November 4, 2002
Aging Doesn’t Affect Language Processing
CHICAGO— Functional magnetic resonance imaging (fMRI) studies of the brain show that despite the decrease in brain activity that naturally occurs in aging, particularly in the language areas of the left frontal lobe, some types of language processing may be performed more efficiently in older individuals.
Results of these experiments, performed by Darren R. Gitelman, MD, and colleagues at the Cognitive Neurology and Alzheimer’s Disease Center at Northwestern University, stand in contrast to performance and brain imaging findings in other areas of brain function, such as memory, attention, and response speed, where older persons show decreased performance and efficiency compared with younger populations.
The findings, which Dr. Gitelman and his co-investigators presented at today’s Society for Neuroscience meeting in Orlando, Florida, are consistent with theories that suggest that some brain functions may be preserved with age.
“These results show that despite equivalent performance, the brain is not a static organ and may accomplish the same task in different ways as a function of a person’s age,” said Dr. Gitelman, an associate professor of neurology at Northwestern University’s Feinberg School of Medicine.
The results also are important because instead of comparing brain activity and performance in older versus younger groups of adults, Dr. Gitelman and co-researchers used participants who ranged from 23 to 78 years old.
“We demonstrated that brain activity changes occur slowly with age and not as a sudden change occurring in latter decades,” Dr. Gitelman said.
In the study, 50 participants who were healthy, right-handed, and had no evidence of a decline in thinking abilities performed a pronunciation task that involved reading pairs of words and deciding whether the word pair was a homonym, e.g., “reign” and “rain.” They also performed a word meaning task that involved reading pairs of words and deciding whether each word pair was a synonym, e.g., “boat” and “ship.”

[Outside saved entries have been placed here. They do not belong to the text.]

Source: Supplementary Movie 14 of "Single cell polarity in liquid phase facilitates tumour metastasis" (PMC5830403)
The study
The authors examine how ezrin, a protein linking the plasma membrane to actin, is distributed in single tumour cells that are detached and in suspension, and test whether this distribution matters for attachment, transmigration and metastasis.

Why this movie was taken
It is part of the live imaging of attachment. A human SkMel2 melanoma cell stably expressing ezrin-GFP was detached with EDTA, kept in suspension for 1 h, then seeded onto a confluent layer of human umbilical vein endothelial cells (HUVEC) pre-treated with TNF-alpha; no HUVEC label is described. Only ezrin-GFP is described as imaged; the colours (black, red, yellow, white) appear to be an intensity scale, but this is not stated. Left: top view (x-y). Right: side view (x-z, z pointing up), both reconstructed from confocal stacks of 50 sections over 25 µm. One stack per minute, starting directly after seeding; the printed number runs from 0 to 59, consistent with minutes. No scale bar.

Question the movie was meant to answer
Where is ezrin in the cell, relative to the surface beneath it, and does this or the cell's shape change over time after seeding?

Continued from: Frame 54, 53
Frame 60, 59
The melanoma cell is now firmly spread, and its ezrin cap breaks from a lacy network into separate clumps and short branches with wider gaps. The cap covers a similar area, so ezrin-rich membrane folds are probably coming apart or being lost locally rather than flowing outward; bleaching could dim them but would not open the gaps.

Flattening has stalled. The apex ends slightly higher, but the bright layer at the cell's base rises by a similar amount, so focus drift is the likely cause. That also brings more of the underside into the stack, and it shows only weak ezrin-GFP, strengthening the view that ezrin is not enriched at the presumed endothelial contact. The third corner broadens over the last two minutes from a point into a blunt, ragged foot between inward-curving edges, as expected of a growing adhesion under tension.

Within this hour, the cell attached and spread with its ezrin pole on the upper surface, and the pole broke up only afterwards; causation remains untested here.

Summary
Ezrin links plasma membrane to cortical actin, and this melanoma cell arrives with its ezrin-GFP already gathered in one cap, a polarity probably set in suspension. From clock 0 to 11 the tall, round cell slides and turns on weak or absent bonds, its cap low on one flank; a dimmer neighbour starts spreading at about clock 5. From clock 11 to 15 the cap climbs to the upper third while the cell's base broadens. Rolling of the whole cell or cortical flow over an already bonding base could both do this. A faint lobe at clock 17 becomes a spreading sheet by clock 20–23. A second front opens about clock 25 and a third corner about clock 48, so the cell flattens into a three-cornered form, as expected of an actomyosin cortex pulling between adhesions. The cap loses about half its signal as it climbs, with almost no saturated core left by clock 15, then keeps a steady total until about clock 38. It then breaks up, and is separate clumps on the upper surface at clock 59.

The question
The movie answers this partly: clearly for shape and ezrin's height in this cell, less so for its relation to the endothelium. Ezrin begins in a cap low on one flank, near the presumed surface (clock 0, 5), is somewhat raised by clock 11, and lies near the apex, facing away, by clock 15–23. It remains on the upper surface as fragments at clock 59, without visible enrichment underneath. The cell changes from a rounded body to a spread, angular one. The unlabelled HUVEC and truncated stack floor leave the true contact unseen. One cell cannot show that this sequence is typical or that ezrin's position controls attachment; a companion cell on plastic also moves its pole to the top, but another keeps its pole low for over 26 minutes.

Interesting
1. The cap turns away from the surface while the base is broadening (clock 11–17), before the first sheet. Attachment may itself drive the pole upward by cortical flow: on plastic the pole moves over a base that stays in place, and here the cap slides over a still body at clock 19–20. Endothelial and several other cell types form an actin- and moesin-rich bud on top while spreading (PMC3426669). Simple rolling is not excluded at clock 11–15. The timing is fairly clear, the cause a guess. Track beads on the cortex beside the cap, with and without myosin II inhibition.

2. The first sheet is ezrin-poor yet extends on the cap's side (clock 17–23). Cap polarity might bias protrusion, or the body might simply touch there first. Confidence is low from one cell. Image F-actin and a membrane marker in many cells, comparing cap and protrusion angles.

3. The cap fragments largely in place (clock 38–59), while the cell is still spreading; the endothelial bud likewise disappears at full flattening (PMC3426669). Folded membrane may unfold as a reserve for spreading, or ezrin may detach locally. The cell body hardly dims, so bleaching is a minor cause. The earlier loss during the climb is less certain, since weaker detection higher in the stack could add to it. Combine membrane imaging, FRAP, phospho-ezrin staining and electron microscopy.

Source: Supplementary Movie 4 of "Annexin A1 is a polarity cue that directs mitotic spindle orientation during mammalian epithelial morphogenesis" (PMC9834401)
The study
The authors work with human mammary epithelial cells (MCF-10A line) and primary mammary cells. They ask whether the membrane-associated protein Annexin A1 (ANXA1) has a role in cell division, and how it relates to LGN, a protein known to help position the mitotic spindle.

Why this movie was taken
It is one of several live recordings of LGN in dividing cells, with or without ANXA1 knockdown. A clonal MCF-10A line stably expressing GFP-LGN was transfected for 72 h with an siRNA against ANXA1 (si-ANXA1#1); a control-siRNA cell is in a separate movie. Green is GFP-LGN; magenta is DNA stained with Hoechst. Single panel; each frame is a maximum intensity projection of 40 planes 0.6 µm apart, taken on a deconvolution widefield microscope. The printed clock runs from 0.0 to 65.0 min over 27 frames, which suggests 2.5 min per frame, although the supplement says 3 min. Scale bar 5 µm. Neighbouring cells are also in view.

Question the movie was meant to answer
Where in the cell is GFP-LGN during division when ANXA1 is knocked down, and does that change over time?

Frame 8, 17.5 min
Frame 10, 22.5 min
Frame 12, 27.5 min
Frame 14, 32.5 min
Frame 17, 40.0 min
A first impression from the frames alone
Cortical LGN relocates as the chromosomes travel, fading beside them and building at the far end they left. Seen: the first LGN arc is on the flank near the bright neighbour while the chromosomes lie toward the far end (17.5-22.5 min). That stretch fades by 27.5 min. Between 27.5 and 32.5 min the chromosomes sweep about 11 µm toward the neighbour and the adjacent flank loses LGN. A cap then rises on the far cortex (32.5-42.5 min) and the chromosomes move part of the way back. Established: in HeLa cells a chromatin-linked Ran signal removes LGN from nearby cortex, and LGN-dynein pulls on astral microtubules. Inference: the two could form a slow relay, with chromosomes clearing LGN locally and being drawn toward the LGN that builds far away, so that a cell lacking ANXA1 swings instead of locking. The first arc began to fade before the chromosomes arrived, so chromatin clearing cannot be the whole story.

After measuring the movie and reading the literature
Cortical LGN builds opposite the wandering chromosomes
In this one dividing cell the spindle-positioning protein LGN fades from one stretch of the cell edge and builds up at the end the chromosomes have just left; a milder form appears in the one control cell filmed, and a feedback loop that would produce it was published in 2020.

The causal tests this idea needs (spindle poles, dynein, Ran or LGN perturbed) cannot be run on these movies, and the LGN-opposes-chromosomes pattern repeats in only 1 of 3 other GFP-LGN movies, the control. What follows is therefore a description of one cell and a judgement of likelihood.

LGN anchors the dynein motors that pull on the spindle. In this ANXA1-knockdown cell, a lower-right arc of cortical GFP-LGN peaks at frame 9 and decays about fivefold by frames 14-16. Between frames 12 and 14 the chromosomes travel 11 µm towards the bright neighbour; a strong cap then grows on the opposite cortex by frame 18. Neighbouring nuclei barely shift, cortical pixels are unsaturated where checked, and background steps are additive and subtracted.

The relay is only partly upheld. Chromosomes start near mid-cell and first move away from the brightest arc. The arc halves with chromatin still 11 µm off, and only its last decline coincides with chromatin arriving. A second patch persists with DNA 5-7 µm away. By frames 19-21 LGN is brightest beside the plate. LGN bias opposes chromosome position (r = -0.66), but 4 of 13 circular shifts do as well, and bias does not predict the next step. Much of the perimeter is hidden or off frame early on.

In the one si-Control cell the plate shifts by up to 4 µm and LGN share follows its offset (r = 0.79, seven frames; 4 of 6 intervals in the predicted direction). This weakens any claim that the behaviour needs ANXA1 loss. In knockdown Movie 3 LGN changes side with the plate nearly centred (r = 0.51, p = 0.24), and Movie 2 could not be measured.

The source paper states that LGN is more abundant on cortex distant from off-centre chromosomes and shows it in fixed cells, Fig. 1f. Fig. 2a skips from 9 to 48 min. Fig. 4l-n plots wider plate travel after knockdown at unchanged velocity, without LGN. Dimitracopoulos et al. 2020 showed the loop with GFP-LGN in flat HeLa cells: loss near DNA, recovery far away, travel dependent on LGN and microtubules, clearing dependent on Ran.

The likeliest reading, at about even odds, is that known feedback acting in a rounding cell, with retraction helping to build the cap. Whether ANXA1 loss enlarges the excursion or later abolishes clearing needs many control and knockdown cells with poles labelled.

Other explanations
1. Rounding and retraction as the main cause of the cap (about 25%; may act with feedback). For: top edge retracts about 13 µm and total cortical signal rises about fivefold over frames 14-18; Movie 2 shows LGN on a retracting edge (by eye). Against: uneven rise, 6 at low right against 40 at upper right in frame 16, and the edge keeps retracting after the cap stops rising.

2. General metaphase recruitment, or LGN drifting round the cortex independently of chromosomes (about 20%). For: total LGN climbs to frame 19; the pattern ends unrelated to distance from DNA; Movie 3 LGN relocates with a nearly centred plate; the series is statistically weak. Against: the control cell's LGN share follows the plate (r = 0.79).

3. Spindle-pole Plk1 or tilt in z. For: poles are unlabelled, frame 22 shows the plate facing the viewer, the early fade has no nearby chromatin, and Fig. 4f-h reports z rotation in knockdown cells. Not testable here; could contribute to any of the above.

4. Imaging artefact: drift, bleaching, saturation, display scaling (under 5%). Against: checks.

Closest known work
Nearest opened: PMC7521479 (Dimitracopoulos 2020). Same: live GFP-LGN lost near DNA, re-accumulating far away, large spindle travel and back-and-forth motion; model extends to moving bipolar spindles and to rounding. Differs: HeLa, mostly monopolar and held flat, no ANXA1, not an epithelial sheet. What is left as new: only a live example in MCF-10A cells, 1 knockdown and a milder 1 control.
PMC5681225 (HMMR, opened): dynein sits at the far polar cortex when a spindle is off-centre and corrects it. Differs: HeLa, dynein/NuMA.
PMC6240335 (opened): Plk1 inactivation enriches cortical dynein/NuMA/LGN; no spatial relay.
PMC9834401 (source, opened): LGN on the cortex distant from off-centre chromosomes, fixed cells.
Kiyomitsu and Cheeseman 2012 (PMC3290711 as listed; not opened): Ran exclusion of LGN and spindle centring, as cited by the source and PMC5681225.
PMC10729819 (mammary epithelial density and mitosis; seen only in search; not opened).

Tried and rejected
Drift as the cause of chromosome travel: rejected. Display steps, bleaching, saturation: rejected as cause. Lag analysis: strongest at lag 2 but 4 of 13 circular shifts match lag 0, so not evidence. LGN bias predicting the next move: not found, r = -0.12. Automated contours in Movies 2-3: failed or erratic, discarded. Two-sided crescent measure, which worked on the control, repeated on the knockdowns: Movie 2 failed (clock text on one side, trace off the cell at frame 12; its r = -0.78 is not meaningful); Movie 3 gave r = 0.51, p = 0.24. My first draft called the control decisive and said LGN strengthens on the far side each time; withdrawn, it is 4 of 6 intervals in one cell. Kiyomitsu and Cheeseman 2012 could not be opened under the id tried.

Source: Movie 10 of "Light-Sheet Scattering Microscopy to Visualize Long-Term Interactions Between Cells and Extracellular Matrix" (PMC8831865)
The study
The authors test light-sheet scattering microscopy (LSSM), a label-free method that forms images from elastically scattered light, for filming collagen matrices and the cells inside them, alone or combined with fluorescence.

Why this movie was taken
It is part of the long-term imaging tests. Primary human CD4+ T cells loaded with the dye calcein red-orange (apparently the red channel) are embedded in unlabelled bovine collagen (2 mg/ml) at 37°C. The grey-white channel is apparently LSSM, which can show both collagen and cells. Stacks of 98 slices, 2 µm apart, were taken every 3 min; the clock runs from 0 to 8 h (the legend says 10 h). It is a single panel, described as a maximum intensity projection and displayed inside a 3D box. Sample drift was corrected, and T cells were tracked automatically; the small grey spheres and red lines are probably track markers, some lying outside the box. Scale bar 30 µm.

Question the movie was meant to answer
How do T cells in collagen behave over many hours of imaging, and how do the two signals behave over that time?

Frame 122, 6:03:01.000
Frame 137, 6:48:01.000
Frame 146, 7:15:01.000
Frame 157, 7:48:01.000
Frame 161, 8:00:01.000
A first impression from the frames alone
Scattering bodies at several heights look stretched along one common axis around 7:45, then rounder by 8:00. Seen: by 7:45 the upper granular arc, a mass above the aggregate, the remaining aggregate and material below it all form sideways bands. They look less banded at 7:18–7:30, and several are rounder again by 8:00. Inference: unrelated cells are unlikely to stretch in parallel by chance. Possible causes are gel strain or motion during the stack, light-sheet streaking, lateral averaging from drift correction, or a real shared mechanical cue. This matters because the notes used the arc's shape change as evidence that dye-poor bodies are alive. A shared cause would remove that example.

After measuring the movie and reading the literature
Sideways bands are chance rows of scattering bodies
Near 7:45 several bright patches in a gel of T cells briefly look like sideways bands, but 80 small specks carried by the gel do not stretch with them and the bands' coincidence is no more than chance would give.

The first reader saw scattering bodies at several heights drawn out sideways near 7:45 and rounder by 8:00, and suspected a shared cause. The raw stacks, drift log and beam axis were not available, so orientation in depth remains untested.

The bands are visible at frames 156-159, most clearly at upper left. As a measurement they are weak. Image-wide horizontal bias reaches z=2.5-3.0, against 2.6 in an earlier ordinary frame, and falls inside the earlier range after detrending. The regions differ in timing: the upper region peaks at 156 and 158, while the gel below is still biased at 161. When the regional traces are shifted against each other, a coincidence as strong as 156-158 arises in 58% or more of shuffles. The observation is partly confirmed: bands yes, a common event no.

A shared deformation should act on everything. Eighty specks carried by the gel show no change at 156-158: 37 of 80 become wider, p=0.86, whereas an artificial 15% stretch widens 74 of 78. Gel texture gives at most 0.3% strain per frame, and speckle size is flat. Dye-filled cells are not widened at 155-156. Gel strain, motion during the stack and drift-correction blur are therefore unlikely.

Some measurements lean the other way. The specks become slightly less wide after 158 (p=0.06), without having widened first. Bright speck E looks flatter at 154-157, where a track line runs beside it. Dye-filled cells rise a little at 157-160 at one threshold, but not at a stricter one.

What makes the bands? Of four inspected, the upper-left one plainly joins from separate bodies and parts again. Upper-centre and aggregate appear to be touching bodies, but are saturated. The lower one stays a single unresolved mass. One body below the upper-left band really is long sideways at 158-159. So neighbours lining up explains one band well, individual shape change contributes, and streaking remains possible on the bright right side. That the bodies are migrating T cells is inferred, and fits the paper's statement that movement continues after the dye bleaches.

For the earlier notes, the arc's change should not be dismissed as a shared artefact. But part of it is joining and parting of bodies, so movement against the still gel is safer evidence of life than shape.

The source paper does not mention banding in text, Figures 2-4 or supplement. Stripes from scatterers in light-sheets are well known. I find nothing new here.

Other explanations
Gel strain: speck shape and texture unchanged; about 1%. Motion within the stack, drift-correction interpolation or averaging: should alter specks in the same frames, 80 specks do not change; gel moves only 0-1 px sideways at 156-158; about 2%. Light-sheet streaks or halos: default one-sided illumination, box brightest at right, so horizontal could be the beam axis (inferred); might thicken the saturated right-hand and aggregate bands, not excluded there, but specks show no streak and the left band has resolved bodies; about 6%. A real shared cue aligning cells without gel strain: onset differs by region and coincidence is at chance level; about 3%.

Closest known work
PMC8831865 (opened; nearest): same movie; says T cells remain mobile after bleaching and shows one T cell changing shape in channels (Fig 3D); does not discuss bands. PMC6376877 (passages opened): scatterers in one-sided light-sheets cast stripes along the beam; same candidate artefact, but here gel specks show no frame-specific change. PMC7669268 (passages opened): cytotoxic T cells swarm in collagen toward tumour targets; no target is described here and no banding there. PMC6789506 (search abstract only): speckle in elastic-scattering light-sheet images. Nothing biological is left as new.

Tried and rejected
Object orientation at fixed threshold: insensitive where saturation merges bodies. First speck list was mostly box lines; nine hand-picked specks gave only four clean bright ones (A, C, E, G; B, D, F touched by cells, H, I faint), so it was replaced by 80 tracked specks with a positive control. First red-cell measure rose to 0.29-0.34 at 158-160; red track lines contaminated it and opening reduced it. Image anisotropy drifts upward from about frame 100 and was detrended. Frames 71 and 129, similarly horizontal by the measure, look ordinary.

Brain activity during these tasks was compared with brain activity during a baseline task, which was measured while participants matched consonant letter strings, e.g., “zqqpf” and “zqqpf.” The comparison between each language task and the control task allowed the demonstration of brain regions more specifically devoted to language as opposed to low-level functions such as vision and generating a response, Dr. Gitelman explained.
Participant performance was recorded during imaging, and brain activity was assessed by measuring signals while the individual performed the tasks in a 1.5 Tesla magnetic resonance scanner. The signals, which are a measure of changes in blood oxygenation known as BOLD imaging, have been shown to correlate with brain blood flow and indirectly with brain activity.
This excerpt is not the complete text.